袋の中身は粉じゃなかった。細い欠片が、赤い粒に混じっている。どれも薄く弓なりで、切り口が揃っている。爪だ。削ったばかりみたいに艶がある。

注意書きが意味を持った。
「※とても辛いので少しずつお使いください」

少しずつ。削って、混ぜて、減らしていく。何を。誰を。

扉の隙間が指一本分、開いた。そこから冷えた空気が漏れた。室内ではない。地下の土の匂いに近い、湿った冷気。

赤いレバーが、もう一段“あける”へ回った。

私は、その場から走って逃げた。背中に、開いた扉の気配が貼りついてくる。何かが、手順どおりに購入を済ませた客に、ちゃんと商品を渡そうとしている。

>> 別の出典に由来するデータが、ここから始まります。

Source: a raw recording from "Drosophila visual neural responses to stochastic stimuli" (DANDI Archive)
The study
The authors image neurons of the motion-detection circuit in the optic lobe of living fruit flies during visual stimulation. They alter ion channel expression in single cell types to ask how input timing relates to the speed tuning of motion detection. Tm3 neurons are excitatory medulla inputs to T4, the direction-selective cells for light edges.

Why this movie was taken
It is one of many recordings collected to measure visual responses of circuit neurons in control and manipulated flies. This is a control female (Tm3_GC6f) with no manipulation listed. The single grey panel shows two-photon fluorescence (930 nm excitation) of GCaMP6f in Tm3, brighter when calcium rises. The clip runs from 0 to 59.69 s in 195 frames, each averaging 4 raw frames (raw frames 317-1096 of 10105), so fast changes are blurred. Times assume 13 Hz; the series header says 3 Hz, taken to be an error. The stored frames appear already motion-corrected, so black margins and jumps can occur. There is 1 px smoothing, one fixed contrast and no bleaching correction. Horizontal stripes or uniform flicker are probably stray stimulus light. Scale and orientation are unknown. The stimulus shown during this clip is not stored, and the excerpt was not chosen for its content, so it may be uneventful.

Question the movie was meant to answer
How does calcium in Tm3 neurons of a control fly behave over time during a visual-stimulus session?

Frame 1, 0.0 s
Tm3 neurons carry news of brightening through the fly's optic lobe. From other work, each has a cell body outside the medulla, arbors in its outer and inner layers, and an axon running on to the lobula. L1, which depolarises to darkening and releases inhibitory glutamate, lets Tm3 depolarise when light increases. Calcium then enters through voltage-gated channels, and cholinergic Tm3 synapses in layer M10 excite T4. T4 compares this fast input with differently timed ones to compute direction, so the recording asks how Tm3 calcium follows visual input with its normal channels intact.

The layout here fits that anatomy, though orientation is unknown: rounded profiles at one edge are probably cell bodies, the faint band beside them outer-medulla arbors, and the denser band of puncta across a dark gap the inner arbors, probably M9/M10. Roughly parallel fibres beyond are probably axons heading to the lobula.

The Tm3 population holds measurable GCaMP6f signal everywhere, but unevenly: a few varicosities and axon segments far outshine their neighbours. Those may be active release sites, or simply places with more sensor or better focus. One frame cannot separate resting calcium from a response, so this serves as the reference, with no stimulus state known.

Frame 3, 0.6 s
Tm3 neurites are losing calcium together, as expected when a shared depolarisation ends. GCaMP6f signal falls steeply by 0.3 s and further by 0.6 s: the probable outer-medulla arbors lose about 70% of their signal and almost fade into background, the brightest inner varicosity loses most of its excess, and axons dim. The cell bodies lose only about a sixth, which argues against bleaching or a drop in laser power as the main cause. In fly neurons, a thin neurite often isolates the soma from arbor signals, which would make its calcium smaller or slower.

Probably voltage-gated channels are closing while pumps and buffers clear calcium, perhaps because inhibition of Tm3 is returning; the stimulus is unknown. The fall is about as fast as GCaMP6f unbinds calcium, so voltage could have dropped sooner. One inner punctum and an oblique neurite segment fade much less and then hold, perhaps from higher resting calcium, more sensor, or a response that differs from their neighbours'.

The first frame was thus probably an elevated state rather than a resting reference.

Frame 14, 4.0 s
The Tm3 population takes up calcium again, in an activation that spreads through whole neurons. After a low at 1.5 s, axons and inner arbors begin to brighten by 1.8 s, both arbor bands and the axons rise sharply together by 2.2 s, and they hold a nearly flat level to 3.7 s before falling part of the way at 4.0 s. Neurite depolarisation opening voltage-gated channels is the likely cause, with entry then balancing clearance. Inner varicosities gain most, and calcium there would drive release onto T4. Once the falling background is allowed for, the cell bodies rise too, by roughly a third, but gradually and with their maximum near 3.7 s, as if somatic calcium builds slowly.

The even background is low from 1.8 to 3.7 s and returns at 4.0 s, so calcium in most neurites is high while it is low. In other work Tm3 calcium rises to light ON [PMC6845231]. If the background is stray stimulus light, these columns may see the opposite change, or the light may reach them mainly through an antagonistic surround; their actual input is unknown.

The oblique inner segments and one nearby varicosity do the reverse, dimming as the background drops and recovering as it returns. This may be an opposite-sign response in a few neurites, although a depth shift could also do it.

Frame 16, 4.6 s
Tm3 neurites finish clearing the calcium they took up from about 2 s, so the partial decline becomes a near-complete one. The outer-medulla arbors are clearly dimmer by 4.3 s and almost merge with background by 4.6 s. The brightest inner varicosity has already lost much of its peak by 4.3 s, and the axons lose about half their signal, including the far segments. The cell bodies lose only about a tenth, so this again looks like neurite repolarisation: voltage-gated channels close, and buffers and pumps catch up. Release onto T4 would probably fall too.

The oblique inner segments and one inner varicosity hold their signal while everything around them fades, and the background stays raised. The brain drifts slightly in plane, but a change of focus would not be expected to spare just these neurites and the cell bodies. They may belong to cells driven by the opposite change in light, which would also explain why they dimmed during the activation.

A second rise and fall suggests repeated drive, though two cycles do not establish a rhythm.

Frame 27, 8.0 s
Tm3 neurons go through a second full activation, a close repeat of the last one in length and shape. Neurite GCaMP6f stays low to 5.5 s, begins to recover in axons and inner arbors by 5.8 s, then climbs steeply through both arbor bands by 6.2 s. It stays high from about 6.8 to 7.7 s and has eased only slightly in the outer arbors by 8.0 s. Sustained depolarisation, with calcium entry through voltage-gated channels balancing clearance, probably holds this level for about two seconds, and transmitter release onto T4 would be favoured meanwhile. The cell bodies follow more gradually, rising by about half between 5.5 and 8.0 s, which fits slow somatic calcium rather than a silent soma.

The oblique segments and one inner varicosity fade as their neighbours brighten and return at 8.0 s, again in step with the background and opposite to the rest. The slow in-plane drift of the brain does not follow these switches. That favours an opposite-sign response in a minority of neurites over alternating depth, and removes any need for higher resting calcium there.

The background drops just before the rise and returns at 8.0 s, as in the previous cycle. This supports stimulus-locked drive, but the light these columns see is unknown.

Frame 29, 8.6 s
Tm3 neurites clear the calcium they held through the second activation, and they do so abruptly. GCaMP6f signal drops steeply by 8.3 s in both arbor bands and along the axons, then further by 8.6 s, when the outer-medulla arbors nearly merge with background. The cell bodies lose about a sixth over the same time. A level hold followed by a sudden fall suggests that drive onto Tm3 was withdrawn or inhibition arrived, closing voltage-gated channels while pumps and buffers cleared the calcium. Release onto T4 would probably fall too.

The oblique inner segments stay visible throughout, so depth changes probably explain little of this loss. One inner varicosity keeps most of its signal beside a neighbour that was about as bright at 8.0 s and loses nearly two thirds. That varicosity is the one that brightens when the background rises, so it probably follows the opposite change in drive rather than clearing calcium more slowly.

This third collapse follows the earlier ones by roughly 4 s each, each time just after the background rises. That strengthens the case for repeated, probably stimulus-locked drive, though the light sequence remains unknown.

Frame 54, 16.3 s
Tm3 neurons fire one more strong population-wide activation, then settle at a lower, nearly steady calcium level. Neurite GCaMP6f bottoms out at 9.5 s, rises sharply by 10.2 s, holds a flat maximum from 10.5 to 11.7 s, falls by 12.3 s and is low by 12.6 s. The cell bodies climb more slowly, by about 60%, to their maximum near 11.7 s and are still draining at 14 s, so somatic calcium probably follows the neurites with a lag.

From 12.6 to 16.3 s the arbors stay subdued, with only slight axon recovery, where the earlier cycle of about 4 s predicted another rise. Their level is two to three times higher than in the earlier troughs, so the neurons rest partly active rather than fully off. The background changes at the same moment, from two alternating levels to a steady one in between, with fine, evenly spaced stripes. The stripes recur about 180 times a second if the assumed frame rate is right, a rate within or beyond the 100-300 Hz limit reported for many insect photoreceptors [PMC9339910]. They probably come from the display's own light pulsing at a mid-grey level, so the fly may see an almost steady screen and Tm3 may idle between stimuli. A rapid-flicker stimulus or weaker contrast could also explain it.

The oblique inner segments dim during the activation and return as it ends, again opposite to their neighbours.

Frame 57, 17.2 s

翌日、農園の人に昨夜のことを話すと、彼は黙って頷いた。
「変な硬貨、見た?」
「二〇〇って……」
「うちは値札に合わせて貼っただけなのに、たまに“二〇〇”“三〇〇”が一枚だけ入ってる。捨てたこともある。けどね」

彼は乾いた笑いをした。
「捨てると、戻ってくるんだ。財布の中とか、玄関の靴の中とか。現金箱より先に、うちに戻ってくる」

その話のあと、近所の空き家が一軒増えた。引っ越したのだと噂になった。でも表札はそのまま。カーテンもそのまま。車もそのまま。夜だけが真っ暗だった。

私は、販売機の前を通るたびに数えるようになった。空の小部屋が増えるたび、住宅の灯りが一つ減る。売り切れるたび、誰かが“少しずつ”いなくなる。

それでも私は、ゆず一味とドライキウイを買いたいと思っていた。自分でも嫌になるほど、気になっていた。硬貨さえ持って行けば、ただの買い物で済むのだと、自分に言い聞かせたかった。

次の週、私は財布に百円玉を多めに入れて家を出た。

直売所の前まで来て、財布を開いた。

百円玉は、なかった。

代わりに、見慣れない硬貨が一枚だけ入っていた。縁が妙に冷たく、重い。
二〇〇。

私は息を止めたまま販売機を見た。

中央の「ゆず一味」の小部屋だけ、ガラスの内側が薄く曇っていた。中の袋は、新しく補充されたばかりのはずなのに、何かが押し当てられた形で歪んでいる。

袋の内側に、薄い指の跡が五つ。ぴたりと揃って、こちらに向かって押し付けられていた。

それは、待っている形だった。
①に入れる硬貨を。
②の扉を。
そして、“あける”へ回す指を。

この怪談は、実際の写真から着想を得て構成されたフィクションです。